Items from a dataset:
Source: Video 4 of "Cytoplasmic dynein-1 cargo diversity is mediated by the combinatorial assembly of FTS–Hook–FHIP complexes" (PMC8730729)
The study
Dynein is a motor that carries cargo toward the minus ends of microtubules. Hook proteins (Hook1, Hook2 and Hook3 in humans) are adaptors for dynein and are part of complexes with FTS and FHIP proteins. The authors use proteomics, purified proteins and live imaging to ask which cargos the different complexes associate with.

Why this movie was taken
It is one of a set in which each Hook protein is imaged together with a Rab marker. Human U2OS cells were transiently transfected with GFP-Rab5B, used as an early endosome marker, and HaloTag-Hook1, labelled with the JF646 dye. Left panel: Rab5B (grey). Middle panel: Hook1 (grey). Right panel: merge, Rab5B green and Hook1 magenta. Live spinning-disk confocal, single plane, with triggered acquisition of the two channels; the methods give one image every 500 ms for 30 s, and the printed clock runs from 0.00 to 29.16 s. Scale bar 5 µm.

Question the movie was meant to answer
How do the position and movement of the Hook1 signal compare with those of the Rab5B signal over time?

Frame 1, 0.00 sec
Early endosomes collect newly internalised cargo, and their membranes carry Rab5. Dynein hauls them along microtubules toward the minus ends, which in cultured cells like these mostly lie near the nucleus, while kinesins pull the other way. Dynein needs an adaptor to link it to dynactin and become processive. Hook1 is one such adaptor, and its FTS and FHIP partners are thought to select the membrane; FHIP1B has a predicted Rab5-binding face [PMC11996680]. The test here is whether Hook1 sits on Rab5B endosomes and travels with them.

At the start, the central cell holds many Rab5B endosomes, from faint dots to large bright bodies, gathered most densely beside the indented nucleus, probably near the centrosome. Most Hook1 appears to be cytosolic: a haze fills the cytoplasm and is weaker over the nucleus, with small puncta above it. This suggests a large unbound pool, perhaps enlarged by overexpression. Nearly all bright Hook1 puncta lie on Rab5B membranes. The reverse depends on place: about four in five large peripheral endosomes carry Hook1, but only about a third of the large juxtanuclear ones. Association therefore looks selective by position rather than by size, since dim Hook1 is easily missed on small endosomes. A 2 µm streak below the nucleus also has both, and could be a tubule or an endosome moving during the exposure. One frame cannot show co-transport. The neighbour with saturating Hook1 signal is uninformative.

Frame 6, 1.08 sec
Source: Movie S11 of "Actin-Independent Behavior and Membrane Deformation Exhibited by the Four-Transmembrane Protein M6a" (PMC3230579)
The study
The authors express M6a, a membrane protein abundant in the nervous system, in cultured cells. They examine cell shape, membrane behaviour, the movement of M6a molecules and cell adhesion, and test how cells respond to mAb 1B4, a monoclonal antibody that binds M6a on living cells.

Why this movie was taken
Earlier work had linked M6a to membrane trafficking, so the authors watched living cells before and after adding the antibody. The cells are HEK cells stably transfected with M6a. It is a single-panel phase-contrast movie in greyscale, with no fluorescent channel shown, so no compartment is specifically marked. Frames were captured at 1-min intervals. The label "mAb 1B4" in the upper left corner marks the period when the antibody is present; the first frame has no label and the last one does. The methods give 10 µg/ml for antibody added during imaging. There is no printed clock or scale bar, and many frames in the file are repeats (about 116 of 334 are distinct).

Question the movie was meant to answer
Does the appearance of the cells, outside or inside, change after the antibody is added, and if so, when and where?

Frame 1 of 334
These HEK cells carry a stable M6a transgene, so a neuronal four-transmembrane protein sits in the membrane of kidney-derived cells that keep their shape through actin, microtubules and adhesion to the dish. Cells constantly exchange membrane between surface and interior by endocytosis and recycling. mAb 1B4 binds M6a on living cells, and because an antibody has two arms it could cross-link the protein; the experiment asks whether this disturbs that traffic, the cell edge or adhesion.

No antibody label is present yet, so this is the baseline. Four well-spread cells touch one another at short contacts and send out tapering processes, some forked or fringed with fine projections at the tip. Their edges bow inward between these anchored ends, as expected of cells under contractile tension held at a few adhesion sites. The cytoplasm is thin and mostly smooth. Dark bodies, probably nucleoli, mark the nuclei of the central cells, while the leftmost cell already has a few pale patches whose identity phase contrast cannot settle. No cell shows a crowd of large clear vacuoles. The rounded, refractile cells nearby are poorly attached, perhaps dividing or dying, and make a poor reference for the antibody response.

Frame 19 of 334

WHAT THE EXERCISE ASKS:
In the lines above, find the word "Source" and copy each line that contains it.

SOLUTION:
Source: Video 4 of "Cytoplasmic dynein-1 cargo diversity is mediated by the combinatorial assembly of FTS–Hook–FHIP complexes" (PMC8730729)
Source: Movie S11 of "Actin-Independent Behavior and Membrane Deformation Exhibited by the Four-Transmembrane Protein M6a" (PMC3230579)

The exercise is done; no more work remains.